▸ WHAT YOU WILL DO
Among the records below, find each line containing the word "during" and copy it.

--*--

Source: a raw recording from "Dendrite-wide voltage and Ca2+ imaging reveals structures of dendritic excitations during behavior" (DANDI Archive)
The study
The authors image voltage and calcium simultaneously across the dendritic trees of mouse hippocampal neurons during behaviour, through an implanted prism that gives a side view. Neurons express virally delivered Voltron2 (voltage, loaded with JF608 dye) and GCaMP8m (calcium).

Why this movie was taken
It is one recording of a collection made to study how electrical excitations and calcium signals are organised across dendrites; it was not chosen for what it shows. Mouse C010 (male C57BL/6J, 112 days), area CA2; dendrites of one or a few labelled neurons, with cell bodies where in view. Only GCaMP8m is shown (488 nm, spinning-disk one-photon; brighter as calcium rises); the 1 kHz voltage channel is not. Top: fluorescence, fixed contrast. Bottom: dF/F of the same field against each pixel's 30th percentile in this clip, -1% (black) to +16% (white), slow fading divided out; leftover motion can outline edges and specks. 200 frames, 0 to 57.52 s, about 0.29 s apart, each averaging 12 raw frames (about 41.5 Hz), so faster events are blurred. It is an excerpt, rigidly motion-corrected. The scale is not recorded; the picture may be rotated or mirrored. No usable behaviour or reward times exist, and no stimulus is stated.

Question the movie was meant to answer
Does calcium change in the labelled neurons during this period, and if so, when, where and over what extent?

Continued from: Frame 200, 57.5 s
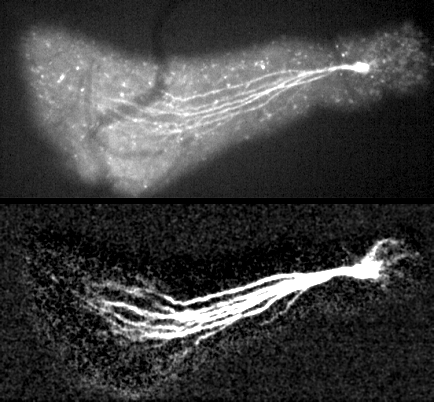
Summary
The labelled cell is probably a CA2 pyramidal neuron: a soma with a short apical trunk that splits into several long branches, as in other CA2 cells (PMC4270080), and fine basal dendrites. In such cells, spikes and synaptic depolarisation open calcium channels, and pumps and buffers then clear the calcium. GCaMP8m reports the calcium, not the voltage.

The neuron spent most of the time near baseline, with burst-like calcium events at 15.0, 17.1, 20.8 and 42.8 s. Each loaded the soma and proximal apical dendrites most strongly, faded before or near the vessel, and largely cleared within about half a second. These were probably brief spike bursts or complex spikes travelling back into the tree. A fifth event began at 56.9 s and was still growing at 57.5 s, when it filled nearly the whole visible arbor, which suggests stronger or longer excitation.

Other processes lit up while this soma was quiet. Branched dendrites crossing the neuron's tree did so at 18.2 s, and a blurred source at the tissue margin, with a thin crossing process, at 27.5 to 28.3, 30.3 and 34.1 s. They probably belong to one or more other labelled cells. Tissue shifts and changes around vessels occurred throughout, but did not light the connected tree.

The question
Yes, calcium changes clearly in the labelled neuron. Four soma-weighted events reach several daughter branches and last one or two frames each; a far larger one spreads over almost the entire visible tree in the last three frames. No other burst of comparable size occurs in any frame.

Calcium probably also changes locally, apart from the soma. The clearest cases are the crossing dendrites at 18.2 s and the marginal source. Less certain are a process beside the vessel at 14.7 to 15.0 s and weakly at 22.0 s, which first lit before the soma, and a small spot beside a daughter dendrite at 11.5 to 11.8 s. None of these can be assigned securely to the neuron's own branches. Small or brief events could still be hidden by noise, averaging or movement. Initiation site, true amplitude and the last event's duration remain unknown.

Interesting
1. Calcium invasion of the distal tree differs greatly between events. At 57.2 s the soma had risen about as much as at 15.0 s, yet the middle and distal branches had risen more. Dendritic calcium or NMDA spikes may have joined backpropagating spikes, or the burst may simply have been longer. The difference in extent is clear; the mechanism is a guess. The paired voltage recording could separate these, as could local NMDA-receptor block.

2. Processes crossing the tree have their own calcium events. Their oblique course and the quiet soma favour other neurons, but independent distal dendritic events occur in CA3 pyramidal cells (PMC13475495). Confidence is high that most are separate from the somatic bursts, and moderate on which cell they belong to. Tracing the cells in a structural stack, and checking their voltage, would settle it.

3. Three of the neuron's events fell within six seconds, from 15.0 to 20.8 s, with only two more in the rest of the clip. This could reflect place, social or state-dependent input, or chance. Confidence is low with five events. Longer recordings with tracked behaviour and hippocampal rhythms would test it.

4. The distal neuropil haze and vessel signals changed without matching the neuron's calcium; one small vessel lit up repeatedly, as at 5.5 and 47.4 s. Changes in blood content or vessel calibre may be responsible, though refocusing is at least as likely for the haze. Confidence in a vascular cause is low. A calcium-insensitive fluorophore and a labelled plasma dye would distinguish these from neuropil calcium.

--*--

▸ WRITTEN RESPONSE
Source: a raw recording from "Dendrite-wide voltage and Ca2+ imaging reveals structures of dendritic excitations during behavior" (DANDI Archive)
The authors image voltage and calcium simultaneously across the dendritic trees of mouse hippocampal neurons during behaviour, through an implanted prism that gives a side view. Neurons express virally delivered Voltron2 (voltage, loaded with JF608 dye) and GCaMP8m (calcium).
Does calcium change in the labelled neurons during this period, and if so, when, where and over what extent?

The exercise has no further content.